Historical continuity — 84 zolotnik to 875
Imperial Russian silver was assayed in zolotnik units, with the principal standards being 84, 88, and 91 zolotniks, corresponding to fineness of 875, 916, and 947 parts per thousand respectively. The 84 zolotnik standard was the most common, particularly for tableware, ecclesiastical objects, and jewellery; the higher 88 and 91 standards were reserved for finer presentation work and certain categories of religious silver.
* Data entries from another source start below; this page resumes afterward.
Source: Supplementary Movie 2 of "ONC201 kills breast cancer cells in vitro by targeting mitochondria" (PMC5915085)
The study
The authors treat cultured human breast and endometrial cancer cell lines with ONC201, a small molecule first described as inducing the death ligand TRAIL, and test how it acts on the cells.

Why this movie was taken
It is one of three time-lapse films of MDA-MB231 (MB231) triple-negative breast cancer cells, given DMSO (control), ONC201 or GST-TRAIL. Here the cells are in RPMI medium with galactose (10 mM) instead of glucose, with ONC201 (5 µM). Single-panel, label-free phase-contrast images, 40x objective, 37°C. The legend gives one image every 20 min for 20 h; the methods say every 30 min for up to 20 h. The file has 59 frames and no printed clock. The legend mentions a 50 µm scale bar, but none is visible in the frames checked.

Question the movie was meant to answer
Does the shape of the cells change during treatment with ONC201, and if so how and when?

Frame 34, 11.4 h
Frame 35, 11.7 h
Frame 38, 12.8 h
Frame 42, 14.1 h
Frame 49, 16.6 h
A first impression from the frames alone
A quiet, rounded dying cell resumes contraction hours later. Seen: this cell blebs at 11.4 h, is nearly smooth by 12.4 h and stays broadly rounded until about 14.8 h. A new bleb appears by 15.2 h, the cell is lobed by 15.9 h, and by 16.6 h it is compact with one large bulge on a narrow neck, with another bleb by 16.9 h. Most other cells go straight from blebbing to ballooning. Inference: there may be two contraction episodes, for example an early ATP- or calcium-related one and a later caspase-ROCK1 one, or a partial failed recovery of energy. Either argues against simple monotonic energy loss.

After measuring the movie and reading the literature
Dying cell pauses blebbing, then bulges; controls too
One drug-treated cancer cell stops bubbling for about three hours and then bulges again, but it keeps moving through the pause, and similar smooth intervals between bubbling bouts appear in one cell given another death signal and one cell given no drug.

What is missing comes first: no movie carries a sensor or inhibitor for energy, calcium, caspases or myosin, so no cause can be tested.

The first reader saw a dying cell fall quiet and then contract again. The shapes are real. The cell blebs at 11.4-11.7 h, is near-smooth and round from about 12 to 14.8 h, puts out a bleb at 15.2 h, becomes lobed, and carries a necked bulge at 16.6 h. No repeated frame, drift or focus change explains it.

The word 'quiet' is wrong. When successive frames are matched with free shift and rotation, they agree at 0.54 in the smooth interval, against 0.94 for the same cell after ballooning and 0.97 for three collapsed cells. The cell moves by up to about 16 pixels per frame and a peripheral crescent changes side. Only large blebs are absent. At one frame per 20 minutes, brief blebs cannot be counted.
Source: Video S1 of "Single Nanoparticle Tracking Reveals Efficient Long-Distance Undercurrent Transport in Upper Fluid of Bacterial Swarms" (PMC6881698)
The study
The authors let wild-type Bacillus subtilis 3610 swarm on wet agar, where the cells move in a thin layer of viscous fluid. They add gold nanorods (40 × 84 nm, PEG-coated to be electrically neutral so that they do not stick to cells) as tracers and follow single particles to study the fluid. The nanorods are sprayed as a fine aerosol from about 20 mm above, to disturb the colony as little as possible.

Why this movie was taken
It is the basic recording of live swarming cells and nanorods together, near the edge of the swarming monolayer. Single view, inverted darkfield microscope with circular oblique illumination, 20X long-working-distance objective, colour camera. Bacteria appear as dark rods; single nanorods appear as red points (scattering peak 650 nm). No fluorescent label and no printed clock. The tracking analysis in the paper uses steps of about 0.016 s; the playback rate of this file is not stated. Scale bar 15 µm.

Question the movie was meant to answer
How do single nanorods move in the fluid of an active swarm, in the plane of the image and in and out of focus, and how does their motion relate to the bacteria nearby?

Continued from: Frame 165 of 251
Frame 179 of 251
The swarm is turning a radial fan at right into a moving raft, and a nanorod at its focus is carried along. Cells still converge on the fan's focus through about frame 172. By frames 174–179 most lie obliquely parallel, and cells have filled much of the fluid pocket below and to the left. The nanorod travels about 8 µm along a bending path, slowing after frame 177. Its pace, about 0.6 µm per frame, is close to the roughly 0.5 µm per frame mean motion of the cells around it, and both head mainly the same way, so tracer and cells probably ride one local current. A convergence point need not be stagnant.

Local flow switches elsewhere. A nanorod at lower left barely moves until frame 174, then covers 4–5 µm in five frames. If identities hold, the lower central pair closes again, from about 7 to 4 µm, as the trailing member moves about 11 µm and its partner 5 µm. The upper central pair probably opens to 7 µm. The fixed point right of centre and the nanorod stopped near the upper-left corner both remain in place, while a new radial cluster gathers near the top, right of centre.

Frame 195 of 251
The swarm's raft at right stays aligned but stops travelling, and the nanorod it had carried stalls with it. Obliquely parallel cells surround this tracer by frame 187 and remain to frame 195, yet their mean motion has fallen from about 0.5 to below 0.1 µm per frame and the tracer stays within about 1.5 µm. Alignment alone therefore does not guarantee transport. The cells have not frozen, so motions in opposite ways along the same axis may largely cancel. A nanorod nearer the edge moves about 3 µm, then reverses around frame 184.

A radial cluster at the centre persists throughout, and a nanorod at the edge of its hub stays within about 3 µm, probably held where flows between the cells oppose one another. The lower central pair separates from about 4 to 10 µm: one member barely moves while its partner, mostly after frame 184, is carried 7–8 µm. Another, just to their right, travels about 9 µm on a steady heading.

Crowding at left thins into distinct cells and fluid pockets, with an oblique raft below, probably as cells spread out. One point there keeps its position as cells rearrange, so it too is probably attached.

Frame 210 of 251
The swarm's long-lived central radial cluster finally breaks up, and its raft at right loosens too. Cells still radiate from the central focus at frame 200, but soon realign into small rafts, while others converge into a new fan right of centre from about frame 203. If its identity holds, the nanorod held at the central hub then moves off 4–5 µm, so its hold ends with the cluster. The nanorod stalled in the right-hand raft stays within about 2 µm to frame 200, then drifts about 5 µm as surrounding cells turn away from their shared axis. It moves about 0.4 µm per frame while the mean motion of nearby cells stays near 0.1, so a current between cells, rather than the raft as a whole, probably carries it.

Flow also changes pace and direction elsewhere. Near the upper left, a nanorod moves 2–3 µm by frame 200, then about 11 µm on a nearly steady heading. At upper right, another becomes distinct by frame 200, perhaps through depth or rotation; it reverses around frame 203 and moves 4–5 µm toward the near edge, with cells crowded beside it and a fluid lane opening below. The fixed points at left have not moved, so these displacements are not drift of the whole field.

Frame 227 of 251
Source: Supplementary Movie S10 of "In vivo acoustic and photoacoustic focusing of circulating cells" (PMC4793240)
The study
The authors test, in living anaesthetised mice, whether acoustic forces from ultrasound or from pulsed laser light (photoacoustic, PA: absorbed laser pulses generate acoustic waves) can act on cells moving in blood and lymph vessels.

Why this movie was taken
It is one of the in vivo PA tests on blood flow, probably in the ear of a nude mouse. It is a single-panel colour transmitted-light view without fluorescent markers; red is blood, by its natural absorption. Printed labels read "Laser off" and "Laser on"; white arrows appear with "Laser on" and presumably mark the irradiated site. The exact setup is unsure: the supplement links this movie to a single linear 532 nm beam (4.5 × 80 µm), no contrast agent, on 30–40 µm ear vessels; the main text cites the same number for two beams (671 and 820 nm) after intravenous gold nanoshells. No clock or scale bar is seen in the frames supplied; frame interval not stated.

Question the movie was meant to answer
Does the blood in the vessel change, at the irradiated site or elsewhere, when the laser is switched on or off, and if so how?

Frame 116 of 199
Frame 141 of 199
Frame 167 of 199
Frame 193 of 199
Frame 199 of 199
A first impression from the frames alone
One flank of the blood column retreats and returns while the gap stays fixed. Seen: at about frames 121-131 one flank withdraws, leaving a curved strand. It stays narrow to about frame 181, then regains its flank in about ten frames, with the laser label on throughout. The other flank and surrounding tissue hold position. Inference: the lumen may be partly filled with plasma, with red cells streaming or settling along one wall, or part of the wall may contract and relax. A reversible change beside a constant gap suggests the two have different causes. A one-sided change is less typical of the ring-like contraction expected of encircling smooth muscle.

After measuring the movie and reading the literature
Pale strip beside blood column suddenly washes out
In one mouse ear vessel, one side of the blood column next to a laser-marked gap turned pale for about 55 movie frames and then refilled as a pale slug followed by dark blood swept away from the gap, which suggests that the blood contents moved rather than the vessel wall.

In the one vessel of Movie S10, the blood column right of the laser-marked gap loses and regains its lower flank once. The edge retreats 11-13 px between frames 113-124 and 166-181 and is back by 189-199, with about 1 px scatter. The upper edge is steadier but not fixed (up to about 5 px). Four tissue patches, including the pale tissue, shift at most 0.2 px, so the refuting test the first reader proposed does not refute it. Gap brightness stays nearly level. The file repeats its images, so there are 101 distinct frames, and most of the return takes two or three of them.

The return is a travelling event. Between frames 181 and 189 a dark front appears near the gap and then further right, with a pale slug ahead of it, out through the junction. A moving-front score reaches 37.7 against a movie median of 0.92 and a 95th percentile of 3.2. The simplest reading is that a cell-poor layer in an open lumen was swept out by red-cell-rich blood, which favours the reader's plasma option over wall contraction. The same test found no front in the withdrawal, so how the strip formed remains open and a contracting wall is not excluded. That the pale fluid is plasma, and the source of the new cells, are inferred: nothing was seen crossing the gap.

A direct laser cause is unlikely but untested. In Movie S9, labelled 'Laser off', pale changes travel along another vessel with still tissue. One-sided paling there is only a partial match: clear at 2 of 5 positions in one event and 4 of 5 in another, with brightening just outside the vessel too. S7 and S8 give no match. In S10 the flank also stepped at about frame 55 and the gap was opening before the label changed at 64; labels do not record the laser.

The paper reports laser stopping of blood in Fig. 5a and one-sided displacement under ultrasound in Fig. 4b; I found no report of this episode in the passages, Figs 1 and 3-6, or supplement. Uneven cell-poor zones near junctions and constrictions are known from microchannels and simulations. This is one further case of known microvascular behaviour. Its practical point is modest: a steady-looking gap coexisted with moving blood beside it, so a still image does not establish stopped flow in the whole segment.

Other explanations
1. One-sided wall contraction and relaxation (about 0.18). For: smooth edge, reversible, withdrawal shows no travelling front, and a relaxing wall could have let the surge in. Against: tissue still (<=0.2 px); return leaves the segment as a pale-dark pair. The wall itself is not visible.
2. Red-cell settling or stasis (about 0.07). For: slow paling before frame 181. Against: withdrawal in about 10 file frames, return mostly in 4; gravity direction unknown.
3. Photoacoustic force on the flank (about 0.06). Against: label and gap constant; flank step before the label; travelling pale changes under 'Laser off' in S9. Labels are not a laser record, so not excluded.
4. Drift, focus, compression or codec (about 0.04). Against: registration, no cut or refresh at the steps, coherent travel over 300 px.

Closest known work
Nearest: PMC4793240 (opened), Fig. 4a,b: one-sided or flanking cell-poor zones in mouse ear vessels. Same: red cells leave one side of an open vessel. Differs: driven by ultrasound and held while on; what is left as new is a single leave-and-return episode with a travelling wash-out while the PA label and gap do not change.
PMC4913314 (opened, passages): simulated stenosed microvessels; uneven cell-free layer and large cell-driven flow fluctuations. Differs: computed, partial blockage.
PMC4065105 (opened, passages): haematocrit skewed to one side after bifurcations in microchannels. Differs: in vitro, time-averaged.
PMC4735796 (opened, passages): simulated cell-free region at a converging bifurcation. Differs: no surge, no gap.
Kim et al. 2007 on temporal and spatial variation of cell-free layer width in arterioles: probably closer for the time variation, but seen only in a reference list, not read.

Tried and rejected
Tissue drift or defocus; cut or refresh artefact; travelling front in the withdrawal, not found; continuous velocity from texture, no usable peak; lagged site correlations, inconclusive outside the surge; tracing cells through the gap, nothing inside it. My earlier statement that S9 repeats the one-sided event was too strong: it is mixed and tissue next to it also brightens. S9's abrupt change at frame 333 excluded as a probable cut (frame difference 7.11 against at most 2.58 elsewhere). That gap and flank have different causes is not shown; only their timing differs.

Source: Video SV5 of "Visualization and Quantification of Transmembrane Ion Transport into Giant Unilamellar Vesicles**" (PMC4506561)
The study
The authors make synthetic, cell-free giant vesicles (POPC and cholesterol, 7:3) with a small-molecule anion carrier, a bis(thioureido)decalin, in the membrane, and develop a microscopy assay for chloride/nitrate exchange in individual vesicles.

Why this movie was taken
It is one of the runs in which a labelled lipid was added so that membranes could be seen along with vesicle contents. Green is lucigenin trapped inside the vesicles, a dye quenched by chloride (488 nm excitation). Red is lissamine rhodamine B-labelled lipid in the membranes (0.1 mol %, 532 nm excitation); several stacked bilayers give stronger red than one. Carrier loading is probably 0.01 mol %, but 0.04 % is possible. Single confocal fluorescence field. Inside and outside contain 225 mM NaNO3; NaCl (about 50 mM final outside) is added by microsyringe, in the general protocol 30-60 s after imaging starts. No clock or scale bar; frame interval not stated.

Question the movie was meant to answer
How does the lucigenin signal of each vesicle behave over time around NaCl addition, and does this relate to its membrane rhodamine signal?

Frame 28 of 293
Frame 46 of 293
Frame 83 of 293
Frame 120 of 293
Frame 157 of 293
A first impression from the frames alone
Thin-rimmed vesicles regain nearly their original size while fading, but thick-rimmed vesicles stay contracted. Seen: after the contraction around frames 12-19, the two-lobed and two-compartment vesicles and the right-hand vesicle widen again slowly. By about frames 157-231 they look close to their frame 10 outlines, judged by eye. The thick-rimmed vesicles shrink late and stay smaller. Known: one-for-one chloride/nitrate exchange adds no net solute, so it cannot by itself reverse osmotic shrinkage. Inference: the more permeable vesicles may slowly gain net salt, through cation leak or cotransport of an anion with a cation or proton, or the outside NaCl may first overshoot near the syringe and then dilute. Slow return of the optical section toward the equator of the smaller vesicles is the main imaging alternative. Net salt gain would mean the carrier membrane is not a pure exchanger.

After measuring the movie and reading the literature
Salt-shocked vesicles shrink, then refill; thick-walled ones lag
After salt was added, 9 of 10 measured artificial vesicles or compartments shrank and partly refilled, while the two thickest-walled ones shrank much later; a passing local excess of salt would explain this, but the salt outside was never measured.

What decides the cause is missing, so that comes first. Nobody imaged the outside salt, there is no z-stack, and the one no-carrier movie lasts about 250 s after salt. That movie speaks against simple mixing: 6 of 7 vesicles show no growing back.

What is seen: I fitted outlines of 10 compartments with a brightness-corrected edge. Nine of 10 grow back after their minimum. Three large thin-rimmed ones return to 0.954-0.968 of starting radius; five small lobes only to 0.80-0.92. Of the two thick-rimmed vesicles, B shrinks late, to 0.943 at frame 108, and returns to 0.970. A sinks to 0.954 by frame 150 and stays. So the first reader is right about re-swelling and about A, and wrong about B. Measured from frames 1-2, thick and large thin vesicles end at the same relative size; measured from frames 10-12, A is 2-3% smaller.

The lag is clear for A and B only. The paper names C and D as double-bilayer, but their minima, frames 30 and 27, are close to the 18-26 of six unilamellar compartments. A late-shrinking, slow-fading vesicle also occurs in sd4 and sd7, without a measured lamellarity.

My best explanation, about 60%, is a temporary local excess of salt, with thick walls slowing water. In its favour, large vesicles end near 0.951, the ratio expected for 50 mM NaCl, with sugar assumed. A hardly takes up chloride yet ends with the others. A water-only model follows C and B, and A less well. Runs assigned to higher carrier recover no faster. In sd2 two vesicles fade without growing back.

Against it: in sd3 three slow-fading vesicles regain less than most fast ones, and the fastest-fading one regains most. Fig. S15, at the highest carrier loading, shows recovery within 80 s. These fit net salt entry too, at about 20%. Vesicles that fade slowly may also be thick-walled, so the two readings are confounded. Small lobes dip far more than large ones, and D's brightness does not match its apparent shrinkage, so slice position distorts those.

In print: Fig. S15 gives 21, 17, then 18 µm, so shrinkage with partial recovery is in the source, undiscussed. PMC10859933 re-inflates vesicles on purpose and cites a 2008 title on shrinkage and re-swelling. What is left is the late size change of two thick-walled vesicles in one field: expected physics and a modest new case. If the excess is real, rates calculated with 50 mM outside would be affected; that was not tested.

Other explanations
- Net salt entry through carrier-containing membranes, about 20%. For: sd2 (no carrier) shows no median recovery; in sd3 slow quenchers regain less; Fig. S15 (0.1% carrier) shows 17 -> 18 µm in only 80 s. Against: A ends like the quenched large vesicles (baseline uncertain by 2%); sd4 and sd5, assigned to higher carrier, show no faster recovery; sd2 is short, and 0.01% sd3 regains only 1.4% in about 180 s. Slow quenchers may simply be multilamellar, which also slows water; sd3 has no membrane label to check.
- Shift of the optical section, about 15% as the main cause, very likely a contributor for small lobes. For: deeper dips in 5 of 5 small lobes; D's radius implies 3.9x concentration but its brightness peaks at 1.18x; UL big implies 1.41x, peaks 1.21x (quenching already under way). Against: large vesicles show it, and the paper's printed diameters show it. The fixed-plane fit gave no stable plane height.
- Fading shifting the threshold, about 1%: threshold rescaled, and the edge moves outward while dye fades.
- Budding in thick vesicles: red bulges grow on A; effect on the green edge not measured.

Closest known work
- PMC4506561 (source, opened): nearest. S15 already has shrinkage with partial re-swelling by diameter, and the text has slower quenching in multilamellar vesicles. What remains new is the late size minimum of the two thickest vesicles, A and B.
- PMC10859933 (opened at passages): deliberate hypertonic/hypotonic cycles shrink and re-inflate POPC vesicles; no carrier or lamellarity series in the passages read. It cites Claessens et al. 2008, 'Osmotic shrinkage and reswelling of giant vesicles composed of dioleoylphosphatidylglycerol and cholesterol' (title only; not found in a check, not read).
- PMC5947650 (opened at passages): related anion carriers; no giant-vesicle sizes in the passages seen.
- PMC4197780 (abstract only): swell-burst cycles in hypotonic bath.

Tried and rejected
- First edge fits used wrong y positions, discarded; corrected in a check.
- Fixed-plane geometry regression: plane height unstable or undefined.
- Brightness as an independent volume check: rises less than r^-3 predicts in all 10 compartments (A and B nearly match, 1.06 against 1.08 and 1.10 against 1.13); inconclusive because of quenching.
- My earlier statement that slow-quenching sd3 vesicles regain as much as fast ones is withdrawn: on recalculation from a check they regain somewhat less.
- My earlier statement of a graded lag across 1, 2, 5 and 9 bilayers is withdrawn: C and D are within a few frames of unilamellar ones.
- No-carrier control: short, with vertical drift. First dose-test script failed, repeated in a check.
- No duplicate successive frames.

With the introduction of the metric system to Russian assay in 1927, the zolotnik numerals were replaced by their decimal equivalents, and 84 became 875.
Marks and authentication
A piece of modern Russian 875 silver bears the numeric fineness 875, the kokoshnik state assay device — a woman's profile in traditional Russian headdress, adopted as the Soviet and post-Soviet hallmark in 1958 — and a regional assay office code. Imperial-era pieces show the older system: the numeric 84 zolotnik mark, the assay master's mark with date, the city mark (the trident of St Petersburg, the helmeted minerva of Moscow, and so on), and the maker's mark. Soviet-period 875 pieces show a transitional kokoshnik that replaced the earlier hammer-and-sickle assay mark in use from the late 1920s through 1958.
Comparison with sterling
Sterling silver as defined in the British and American trade is 92.5 percent pure (mark 925), making sterling slightly higher than the Russian 875 standard. The lower Russian fineness produces a marginally harder alloy more tolerant of work hardening and chasing, and the difference is essentially imperceptible in finished pieces. Russian 875 silver was the standard for the great Imperial-period workshops — Fabergé, Khlebnikov, Sazikov, Ovchinnikov — and the standard's slight softness compared to higher-fineness alloys was apparently no impediment to the technical excellence of nineteenth-century Russian silver work.
In the trade
For dealers handling Russian silver, the relationship between 84-zolotnik Imperial pieces, transitional Soviet 875 pieces, and modern Russian 875 work is a basic point of competence. Authentication of Imperial-period silver requires reference to the published assay master and city mark catalogues; Soviet and modern pieces are easier to read but still benefit from familiarity with the regional assay codes. Russian 875 silver of any era is fully marketable in the international trade as silver, and antique Imperial-period work commands prices well above the bullion content on the basis of maker, design, and condition.